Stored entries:

◇ ◇ ◇ ◇ ◇ ◇ ◇

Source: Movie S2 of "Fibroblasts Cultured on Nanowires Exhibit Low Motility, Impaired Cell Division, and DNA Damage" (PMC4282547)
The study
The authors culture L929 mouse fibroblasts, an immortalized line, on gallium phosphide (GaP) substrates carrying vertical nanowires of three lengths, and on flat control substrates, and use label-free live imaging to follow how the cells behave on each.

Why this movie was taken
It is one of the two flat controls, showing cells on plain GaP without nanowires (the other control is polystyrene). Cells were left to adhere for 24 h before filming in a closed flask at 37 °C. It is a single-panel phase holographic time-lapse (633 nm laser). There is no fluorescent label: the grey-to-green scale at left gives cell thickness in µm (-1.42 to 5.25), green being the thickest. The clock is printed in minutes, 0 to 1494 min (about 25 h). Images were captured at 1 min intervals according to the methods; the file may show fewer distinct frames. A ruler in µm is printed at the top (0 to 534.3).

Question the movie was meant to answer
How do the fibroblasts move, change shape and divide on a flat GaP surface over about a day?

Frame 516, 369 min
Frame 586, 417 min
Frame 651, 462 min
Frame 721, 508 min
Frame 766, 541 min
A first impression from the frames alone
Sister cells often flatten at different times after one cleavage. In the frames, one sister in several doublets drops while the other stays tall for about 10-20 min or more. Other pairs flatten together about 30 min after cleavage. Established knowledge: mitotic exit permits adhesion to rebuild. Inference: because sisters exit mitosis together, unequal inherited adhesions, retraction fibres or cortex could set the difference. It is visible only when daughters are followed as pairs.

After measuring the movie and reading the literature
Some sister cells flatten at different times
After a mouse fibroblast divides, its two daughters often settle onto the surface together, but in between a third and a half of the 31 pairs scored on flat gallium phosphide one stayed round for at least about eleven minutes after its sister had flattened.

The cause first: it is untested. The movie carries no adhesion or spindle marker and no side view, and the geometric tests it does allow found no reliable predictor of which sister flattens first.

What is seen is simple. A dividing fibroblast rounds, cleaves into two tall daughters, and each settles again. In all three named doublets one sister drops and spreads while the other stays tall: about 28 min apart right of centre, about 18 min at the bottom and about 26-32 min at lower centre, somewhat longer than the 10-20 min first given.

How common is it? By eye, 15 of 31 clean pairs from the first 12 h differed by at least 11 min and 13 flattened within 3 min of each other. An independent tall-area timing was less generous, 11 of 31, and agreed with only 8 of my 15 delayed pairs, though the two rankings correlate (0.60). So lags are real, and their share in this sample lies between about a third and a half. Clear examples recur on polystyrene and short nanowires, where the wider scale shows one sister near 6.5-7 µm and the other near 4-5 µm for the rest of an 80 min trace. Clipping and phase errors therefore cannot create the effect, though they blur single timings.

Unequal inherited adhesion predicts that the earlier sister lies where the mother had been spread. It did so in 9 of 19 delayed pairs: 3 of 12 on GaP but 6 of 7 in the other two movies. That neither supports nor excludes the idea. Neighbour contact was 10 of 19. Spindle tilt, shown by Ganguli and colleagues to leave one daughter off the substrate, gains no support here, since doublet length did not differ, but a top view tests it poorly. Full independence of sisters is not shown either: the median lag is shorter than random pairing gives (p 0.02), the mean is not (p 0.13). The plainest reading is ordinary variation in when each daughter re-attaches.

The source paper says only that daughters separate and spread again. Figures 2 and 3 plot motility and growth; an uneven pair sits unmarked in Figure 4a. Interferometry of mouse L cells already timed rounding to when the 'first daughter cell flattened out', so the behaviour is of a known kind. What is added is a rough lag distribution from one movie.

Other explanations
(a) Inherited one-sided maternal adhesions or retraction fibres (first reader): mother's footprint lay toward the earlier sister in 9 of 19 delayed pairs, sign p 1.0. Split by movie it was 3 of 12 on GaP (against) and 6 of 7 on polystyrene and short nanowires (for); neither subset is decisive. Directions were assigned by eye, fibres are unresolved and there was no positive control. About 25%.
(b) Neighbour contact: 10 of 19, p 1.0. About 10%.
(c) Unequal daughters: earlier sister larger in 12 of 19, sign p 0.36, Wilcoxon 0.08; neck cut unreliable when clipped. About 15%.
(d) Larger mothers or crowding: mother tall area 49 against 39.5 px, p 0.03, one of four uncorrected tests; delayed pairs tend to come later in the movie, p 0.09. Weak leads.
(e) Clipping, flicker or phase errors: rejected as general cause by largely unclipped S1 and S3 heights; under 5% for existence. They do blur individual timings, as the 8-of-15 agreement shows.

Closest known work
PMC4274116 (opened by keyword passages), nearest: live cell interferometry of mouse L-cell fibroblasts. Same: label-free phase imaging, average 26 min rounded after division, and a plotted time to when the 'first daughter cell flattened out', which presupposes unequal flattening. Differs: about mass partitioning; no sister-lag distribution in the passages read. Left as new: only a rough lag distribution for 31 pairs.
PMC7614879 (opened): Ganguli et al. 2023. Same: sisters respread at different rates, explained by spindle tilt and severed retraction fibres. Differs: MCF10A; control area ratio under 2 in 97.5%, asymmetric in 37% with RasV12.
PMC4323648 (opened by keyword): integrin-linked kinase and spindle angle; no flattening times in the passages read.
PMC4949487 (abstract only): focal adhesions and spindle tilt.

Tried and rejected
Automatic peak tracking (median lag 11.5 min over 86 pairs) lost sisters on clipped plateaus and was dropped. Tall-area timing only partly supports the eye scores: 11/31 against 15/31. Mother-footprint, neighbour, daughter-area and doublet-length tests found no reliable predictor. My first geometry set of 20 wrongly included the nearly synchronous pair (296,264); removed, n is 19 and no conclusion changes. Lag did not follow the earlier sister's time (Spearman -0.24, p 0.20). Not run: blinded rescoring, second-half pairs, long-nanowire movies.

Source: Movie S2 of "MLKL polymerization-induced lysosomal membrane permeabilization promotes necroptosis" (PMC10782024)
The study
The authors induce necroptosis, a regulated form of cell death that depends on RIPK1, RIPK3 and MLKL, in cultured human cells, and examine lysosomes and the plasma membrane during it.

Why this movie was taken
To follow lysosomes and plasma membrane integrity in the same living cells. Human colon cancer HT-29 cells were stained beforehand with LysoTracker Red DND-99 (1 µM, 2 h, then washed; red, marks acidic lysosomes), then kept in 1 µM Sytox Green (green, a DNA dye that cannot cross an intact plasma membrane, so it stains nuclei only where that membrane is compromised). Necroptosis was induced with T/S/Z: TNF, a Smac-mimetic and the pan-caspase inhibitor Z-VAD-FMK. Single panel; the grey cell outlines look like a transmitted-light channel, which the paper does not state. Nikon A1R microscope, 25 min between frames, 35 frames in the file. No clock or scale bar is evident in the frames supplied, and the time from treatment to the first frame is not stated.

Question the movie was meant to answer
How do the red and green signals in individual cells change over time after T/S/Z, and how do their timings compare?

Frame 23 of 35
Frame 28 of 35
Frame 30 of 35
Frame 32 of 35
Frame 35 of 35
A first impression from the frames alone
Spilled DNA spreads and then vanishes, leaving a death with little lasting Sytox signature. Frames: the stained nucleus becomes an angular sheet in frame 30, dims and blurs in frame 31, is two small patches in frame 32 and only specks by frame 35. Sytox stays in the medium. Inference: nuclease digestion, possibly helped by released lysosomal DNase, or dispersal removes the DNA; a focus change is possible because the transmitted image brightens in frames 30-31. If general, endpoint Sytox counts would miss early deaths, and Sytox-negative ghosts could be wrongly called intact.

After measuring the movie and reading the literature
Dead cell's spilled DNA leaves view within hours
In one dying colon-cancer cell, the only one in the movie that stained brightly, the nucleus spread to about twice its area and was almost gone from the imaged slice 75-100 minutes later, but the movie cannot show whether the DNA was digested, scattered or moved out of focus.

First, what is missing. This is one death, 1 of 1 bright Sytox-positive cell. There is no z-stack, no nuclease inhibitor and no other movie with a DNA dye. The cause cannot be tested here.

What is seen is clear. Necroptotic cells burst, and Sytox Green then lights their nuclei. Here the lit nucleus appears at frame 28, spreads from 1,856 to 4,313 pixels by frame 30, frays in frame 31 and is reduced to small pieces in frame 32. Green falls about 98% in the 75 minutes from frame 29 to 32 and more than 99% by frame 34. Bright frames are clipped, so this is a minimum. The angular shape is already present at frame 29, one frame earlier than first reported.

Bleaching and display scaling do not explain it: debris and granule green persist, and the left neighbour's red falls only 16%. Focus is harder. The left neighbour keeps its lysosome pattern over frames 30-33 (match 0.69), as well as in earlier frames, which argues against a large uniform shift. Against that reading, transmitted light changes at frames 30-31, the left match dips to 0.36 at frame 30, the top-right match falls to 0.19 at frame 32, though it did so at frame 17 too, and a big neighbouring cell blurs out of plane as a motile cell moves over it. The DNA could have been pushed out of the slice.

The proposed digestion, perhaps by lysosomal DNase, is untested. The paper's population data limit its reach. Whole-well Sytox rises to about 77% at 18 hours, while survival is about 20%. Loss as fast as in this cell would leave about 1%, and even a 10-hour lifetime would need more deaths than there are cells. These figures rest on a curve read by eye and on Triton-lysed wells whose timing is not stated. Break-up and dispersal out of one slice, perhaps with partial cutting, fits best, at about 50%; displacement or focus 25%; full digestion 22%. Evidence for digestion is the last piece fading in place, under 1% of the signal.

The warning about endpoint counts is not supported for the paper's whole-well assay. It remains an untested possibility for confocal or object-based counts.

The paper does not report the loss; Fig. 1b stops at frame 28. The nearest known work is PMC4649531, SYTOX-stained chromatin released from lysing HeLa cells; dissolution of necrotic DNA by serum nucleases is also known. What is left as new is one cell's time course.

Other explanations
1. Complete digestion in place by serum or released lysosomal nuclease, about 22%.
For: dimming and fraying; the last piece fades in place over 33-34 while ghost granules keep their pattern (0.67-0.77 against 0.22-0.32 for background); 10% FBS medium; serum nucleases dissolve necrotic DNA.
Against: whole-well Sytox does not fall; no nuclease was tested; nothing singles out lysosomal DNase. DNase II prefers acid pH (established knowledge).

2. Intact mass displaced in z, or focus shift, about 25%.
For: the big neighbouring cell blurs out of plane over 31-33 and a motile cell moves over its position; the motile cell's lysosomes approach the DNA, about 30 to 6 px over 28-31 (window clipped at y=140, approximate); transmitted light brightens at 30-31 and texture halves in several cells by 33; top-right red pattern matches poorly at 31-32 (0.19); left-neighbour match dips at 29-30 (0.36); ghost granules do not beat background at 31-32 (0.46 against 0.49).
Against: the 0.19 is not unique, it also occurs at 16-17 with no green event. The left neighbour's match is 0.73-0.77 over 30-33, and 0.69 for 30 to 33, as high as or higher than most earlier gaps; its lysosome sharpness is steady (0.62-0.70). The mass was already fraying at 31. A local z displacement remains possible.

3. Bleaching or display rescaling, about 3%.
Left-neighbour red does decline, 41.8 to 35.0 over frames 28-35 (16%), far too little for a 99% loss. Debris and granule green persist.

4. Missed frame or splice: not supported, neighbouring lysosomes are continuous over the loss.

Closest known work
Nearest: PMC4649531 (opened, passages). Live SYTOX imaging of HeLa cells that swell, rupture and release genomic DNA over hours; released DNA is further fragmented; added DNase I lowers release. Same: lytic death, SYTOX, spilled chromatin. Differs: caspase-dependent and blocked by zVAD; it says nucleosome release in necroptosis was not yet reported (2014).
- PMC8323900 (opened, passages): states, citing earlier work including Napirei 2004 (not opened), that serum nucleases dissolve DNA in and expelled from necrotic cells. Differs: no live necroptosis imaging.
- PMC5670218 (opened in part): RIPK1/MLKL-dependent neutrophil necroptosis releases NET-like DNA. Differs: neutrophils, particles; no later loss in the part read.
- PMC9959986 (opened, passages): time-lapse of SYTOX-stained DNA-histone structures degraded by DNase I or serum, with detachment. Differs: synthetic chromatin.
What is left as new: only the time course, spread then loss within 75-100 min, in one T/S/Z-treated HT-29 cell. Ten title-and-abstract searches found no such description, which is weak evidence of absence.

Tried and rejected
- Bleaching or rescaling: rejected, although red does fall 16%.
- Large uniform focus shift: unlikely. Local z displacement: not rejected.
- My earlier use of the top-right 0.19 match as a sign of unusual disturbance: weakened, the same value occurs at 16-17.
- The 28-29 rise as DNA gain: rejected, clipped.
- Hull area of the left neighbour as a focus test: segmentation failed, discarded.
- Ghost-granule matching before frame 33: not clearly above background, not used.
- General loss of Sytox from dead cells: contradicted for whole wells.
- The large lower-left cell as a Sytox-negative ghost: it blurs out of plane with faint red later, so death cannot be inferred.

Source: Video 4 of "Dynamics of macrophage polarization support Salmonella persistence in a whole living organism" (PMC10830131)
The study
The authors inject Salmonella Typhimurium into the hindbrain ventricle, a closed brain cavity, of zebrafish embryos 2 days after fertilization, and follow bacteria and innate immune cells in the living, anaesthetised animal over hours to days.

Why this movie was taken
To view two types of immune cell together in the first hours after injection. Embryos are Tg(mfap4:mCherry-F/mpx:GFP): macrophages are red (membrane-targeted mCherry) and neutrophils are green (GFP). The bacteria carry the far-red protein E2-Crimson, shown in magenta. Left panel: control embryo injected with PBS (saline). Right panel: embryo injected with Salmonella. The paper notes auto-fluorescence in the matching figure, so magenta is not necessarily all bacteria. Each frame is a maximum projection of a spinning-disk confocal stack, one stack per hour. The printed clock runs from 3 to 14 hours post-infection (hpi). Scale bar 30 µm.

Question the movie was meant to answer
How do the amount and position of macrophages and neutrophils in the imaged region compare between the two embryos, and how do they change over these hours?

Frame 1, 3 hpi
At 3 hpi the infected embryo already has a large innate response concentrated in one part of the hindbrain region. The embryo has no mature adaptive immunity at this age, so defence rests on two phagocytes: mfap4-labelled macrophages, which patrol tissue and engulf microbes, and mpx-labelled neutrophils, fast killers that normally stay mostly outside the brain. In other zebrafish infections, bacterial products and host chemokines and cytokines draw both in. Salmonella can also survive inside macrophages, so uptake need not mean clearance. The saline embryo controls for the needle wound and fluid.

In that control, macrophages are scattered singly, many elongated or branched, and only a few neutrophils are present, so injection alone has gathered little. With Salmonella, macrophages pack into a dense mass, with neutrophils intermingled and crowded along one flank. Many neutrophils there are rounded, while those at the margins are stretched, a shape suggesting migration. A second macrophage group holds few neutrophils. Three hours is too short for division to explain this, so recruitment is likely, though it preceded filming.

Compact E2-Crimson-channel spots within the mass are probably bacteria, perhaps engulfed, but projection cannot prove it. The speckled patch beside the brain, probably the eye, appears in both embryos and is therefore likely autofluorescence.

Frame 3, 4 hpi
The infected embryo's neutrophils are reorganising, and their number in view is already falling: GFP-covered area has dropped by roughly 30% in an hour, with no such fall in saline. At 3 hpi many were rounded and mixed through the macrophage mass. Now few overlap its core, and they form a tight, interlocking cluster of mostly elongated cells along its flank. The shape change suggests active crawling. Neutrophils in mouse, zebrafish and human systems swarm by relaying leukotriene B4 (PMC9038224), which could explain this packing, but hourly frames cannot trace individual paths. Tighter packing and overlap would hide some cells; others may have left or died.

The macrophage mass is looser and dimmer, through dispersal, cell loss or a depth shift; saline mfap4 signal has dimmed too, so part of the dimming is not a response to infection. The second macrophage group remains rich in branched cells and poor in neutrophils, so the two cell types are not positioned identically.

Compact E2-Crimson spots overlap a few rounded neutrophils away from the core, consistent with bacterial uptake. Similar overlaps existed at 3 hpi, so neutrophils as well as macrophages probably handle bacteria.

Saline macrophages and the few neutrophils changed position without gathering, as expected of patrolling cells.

◇ ◇ ◇ ◇ ◇ ◇ ◇

Task: How many lines of the entries contain "plasma"? Answer with a number alone.

Your solution: 2